The nucleus basalis is rich in cholinergic neurons and associated with arousing stimuli, including positive and aversive appetite, sustained attention, and the interplay of reality and visual perception.

“Neuronal loss in the nucleus basalis offers mechanisms for the impact of benzodiazepine and anticholinergic drug use on the aging brain and highlights important areas for future research,” said Dr. Fox, professor of clinical psychiatry at the University of East Anglia, Norwich, England.

“The risk [for taking a Z drug] in the United Kingdom is high, with about 7.5 million older adults using potentially inappropriately prescribed anticholinergic and/or Z-drug medications. Despite well-documented cognitive impairment associated with these medicines, hypnotics are still used for long durations and exceed the recommended limits,” Dr.
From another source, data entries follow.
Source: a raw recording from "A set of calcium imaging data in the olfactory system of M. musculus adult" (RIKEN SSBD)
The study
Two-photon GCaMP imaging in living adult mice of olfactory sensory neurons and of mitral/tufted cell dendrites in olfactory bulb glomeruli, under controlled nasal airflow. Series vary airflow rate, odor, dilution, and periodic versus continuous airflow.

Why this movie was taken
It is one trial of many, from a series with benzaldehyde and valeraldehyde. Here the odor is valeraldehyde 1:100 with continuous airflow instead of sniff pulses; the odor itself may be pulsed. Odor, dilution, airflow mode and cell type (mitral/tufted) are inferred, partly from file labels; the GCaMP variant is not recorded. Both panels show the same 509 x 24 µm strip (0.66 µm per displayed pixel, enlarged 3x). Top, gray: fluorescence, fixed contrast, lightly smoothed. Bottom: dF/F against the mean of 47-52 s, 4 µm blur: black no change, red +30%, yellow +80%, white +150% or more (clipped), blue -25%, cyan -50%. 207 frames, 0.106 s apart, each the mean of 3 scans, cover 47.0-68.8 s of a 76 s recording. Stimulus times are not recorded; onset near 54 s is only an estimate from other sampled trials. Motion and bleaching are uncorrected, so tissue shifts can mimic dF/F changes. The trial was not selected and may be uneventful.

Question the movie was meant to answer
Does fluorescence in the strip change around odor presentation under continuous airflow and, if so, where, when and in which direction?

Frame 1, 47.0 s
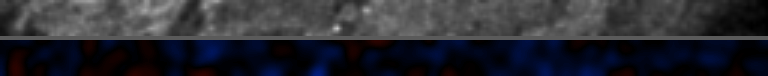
The strip crosses the glomerular layer of a living mouse's olfactory bulb, probably several glomeruli side by side: textured, GCaMP-filled neuropil is interrupted by dark gaps that may be blood vessels or unlabelled periglomerular cells and borders. If the labelling is as inferred, the signal comes from the apical dendritic tufts of mitral and tufted cells. Each glomerulus gathers axons of sensory neurons expressing one odorant receptor type. Those axons release glutamate onto the tufts, and depolarisation lets calcium in, which GCaMP reports as brighter fluorescence. Periglomerular and short-axon cells can inhibit the tufts or the sensory terminals, so a glomerulus may also dim. Sniffing normally delivers odor in pulses, and airflow itself can activate sensory neurons mechanically. Continuous flow removes that rhythm, so the trial asks how the tufts respond to valeraldehyde without sniff-timed input.

The tufts now appear to be at rest, before the estimated odor onset. Fluorescence differs from baseline only in weak, small patches, slightly more of them below than above, and no glomerulus-sized region stands out. This frame belongs to the baseline window, so such scatter is expected from noise, small tissue shifts or modest spontaneous activity. Resting fluorescence does not show which glomeruli will respond.

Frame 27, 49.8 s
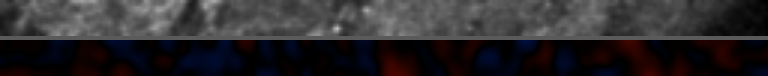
The tufts stay at rest: over these 2.8 s no stretch of neuropil brightens or dims and holds the change. The largest fluctuation is wider than a single process. Around 48.2 s nearly all the neuropil between the oblique dark gap and the small bright structures, about 100 µm, brightens by 5-10% on average, with patches higher, while the broad middle stretch beyond them does not. It is back near baseline by 48.4-48.5 s. A brief, shared rise in spontaneous input could lift the tufts of one glomerulus like this. A slight depth movement could too, since the sharp bright elements beside the gap gain most, so I would not call it a response.

Airflow alone is therefore not visibly recruiting any glomerulus anew. That does not make the tufts silent: steady mechanosensory drive or tonic firing would be absorbed into the baseline, because dF/F shows only departures from it. This flicker sets the level that an odor response must exceed, in both size and duration; covering a glomerulus-sized area is not enough.

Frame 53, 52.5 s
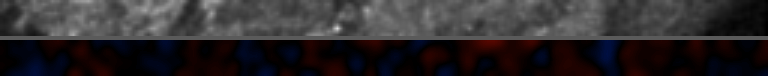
The tufts still show no sustained response; their fluctuations are weak and brief, but each can span a whole stretch of neuropil. The broad middle stretch, about 150 µm wide and so large enough for one or two glomeruli, is about 4% above baseline at 50.1-50.2 s, 6% below it at 50.7 s and back by 50.9 s. It then wanders by about 4-5% either way until 52.5 s, with no lasting trend. Neighbouring neuropil does not follow in step: the stretch beside the dark edge rises by about 8% at 51.0 s, when the middle is at baseline.

Tufts within a glomerulus share sensory input and inhibition, so small shifts in tonic firing could move their calcium together, and a fast GCaMP could follow within half a second. The tissue hardly moves sideways, and sideways movement would barely change the mean of such even neuropil, but slight breathing- or pulse-driven movement in depth remains possible. An odor response must therefore be stronger or last longer than this.

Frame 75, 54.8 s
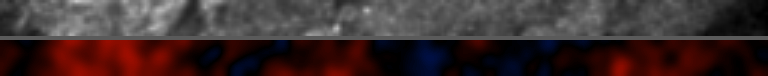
The tufts in one textured stretch of neuropil have probably begun an odor response. This stretch, bounded by the oblique dark gap at the end of the strip away from the dark edge, is at or just below baseline up to 54.7 s. By 54.8 s it has brightened by roughly 15% over about 80 µm, the scale of a glomerulus, while its texture stays largely in place. Its pre-odor fluctuations never exceeded about 2-3%, so this step stands out. Weaker rises of 7-8% appear at the small bright structures and near the dark edge, but the broad middle stretch does not join them.

If valeraldehyde has arrived, sensory axons would be releasing glutamate onto these tufts and driving calcium in. Such selectivity fits receptor-specific input, and the timing fits the estimated onset, but uneven movement in depth could also do this, so persistence must decide.

Earlier changes were weaker or brief. Much of the strip dimmed by only 2-4% at 52.9-53.2 s, with a partial recovery between; the stretch beside the dark edge gained about 9% at 53.8 s and lost it by 54.0 s; the middle stretch wandered by 4-5%.

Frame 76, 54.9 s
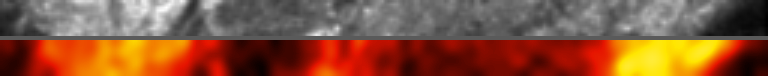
Tufts in two separate stretches of neuropil are now responding strongly, very probably to valeraldehyde. In about 0.1 s, the stretch beside the dark edge climbs from a weak rise to roughly 90% above baseline over some 80 µm. The textured stretch at the other end goes from about 20% to 50-60%. Both brighten throughout while the main gaps stay in place, and the rise far exceeds earlier flicker, so movement alone is an unlikely cause.

Each stretch probably contains a glomerulus whose receptor type binds the odor. Sensory axons releasing glutamate together, amplified by excitation shared among tufts, could produce so steep and uniform a calcium rise without sniff-timed input. The textured stretch was ahead at 54.8 s but has been overtaken, so my earlier focus on it missed the stronger responder.

The middle stretch gains only about 10-20%, which could be weak drive, out-of-focus signal or movement. No inhibition is visible.

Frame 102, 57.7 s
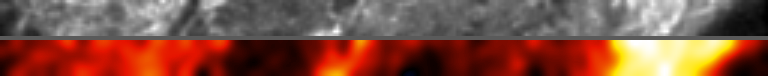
The tufts now respond in at least three stretches, each with its own time course but all paced by one rhythm. The middle stretch joins last yet strongly, climbing from about 15% at 54.9 s to roughly 95% at 55.2 s. Its next highs shrink to about 50%, 30% and 20-25%, with returns almost to baseline between the later ones. The textured stretch holds near 70-75% from 55.0 to 55.7 s, then declines to about 30% with only small ripples. Sensory adaptation or inhibition recruited by the odor could cause either decline; in a longer-exposure study, habituation of glomerular output arose mainly in the sensory neurons (PMC4585128).

Tufts beside the dark edge reach the clipped level at 55.1, 55.8, 56.3, 56.9 and 57.5 s and fall to about 45-55% in between; by 57.7 s they are already falling again. Highs every 0.6 s, without visible weakening, mean their drive is renewed about 1.7 times a second. The processes at the small bright structures pulse in step. A rhythm shared by several stretches points to a common input, either odor pulses or residual breathing, rather than bursting private to one glomerulus.

The neuropil between the oblique gap and the small bright structures gains about 20% at 55.2 s and is soon back near baseline, which argues against strip-wide movement.

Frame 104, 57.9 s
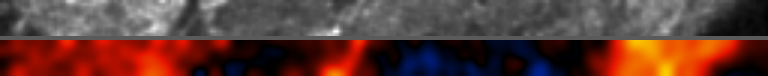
The tufts beside the dark edge lose calcium again, falling from around 120% above baseline at 57.7 s to 75% at 57.8 s and 50% by 57.9 s. This is their fifth fall since onset, and the low comes about 0.6 s after the previous one, so the drive is regularly intermittent, as odor pulses or residual breathing would make it. When drive pauses, extrusion and buffering clear calcium, and a fast GCaMP could follow; feedback inhibition might sharpen the fall.

The middle stretch drops at the same time, from about 15% to just below baseline, so it still follows the rhythm that carried its large early response, only more weakly. The neuropil short of the small bright structures falls too, by a few percent, so a small depth movement cannot be excluded for the last part of this dip, and inhibition remains unproven.

The textured stretch slips only from about 29% to 23%, with its gaps in place, so uniform dimming or lateral drift cannot explain the large fall. Its steadier calcium suggests more continuous drive or slower clearance. A narrow oblique band at the small bright structures weakens but stays elevated, probably a process pulsing with the odor response.

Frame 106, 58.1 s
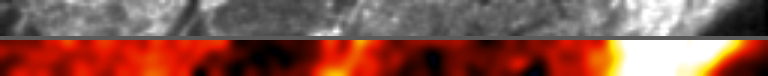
The tufts beside the dark edge are driven again on schedule: from about 50% above baseline at 57.9 s they pass 100% at 58.0 s and exceed 150% across most of the stretch at 58.1 s. So steep and uniform a rise suggests synchronous excitation, probably renewed sensory glutamate release amplified among the tufts, perhaps with release from inhibition. Clipping in dF/F hides the true peak.

This is their sixth high, about 0.6 s after the last, and the earlier ones were spaced the same way. Such regularity makes irregular bursting unlikely and favours an input that is itself rhythmic.

The middle stretch is near baseline at 58.0 s, then rises to about 15%, and more near the active tufts. It trails its neighbour by about half a frame at each high, so light spill alone, which would be simultaneous, does not explain it; weaker sensory drive does, with a slight depth shift still possible. The textured stretch gains only from 23% to 29%, with its gaps in place: its tufts feel the rhythm faintly on top of a steadier response.

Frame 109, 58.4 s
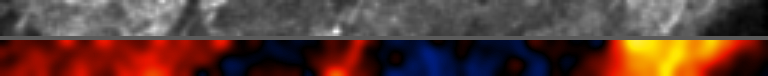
The tufts beside the dark edge lose calcium for a sixth time: they hold the clipped level at 58.2 s, then fall to about 105% at 58.3 s and 65% by 58.4 s. Drive has paused again, letting extrusion and buffering outpace entry.

The middle stretch reaches about 25% at 58.2 s, with two small spots brightening briefly, then slips just below baseline by 58.4 s. Rising and falling with its strong neighbour, as it did around its large onset response, it probably receives the same intermittent input at reduced gain. The neuropil short of the small bright structures also loses about 6%, so movement in depth could add to these small changes. The textured stretch declines only from about 27% to 20%, so such movement poorly explains the large fall.

The highs remain about 0.6 s apart, near 1.7 Hz. Other studies of anaesthetised mice report breathing from about 0.8 Hz (PMC3610170) to 2-4 Hz (PMC7378796), so residual breathing is a candidate; odor delivered in pulses would do the same. Neither breathing, odor concentration nor anaesthesia is recorded here.

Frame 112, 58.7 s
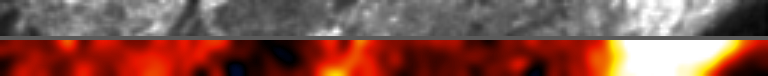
The tufts beside the dark edge go through another cycle of calcium loss and re-excitation. They sink to about 50% above baseline at 58.5 s, so the low I placed at 58.4 s was still deepening, then leap to about 120% at 58.6 s and exceed 150% across most of the stretch at 58.7 s. The rise, complete in about 0.2 s, is faster than the preceding 0.3 s fall, as expected if synchronous drive opens calcium entry abruptly and slower clearance follows. The high comes 0.6 s after the last, which keeps the 1.7 Hz rhythm going; odor pulses and residual breathing are the leading candidates, because bursting would not be expected to keep such even time.

The middle stretch is at baseline at 58.5 s and gains about 15% by 58.7 s, mostly after its neighbour's jump. Light spill would rise simultaneously, so it may explain the boundary but not this broader lag; weak, slightly delayed drive fits better, and depth movement remains possible. The oblique band strengthens over the same 0.2 s, while the textured stretch gains only about 4% on its 20%, almost outside the large rhythm.

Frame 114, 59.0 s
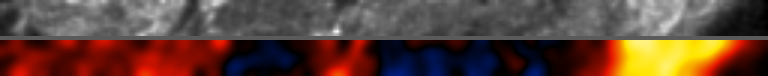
The tufts beside the dark edge enter another pause in drive. They are still near 135% above baseline at 58.9 s, with clipped spots, then drop to about 85% across the stretch at 59.0 s. The fall begins about 0.6 s after the last one, again on the 1.7 Hz rhythm. Extrusion and buffering probably outpace a reduced entry, though inhibition could contribute.

The middle stretch goes from about 14% to just below baseline within about 0.1 s. The oblique band loses more, the neuropil between the oblique gap and the small bright structures slips from about 4% to -1%, and the textured stretch from 20% to 16%. The size of the loss follows how strongly each stretch is pulsing, as a common pause in sensory drive would have it, with some shared out-of-focus fluorescence. A small depth shift could also cut across several stretches at once, and may account for the last few percent. The middle stretch's slight undershoot is therefore not secure evidence of inhibition, but its rhythm is most simply read as weak drive, since the same stretch responded strongly at onset.

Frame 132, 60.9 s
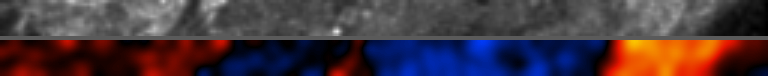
The tufts beside the dark edge keep cycling: calcium exceeds 150% above baseline at 59.3, 59.9 and 60.5 s, and falls between these highs to about 50%, where it stands again at 60.9 s. Highs have come every 0.60 s since onset, about 1.7 Hz, with almost no jitter. Raw fluorescence, less clipped than dF/F, reaches nearly the same height on every cycle, so these tufts show little adaptation. In other work, mitral and tufted cells follow odor pulses at 2 Hz and faster (PMC9145232), so pulsed odor could set this rhythm; very regular breathing could too.

At each high, an extra bright element appears beside the small bright structure and bright grains return in the middle stretch; these are probably processes activated with the rest. The tissue has crept sideways by only about 1 µm since onset and does not shift measurably in time with the cycle, so lateral movement does not make the swings; movement in depth is not measured.

The middle stretch alternates from about 15-20% above to 5% below baseline, dimming to about 10% below at 60.9 s as neighbouring neuropil and the oblique band also weaken; this is poor evidence for inhibition. The textured stretch declines to about 8%, probably through adaptation or waning drive.

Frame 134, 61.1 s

Fox said. “There’s no association with better cognition, quality of life, or improved behavior when they are given to people with dementia. In fact, we’ve seen a 60% increased risk of hip fractures – an increase from a 3% to a 15% yearly risk.”

Dr. Fox and colleagues studied the brains of 337 subjects who were included in the U.K. Medical Research Council’s Cognitive Function and Ageing Studies (CFAS). The study was intended to explore the incidence of dementia in the United Kingdom, examine incidence variation among regions, and explore factors increasing dementia risk and rate of progression.

The first study, which began in 1989 and lasted until 2015, followed subjects older than 65 years for up to 12 years. Each subject was regularly interviewed and underwent cognitive testing about every 1.5 years. Benzodiazepine use was considered an especially important aspect, because the medications are frequently used in the elderly and seem linked to injuries and cognitive status at last follow-up.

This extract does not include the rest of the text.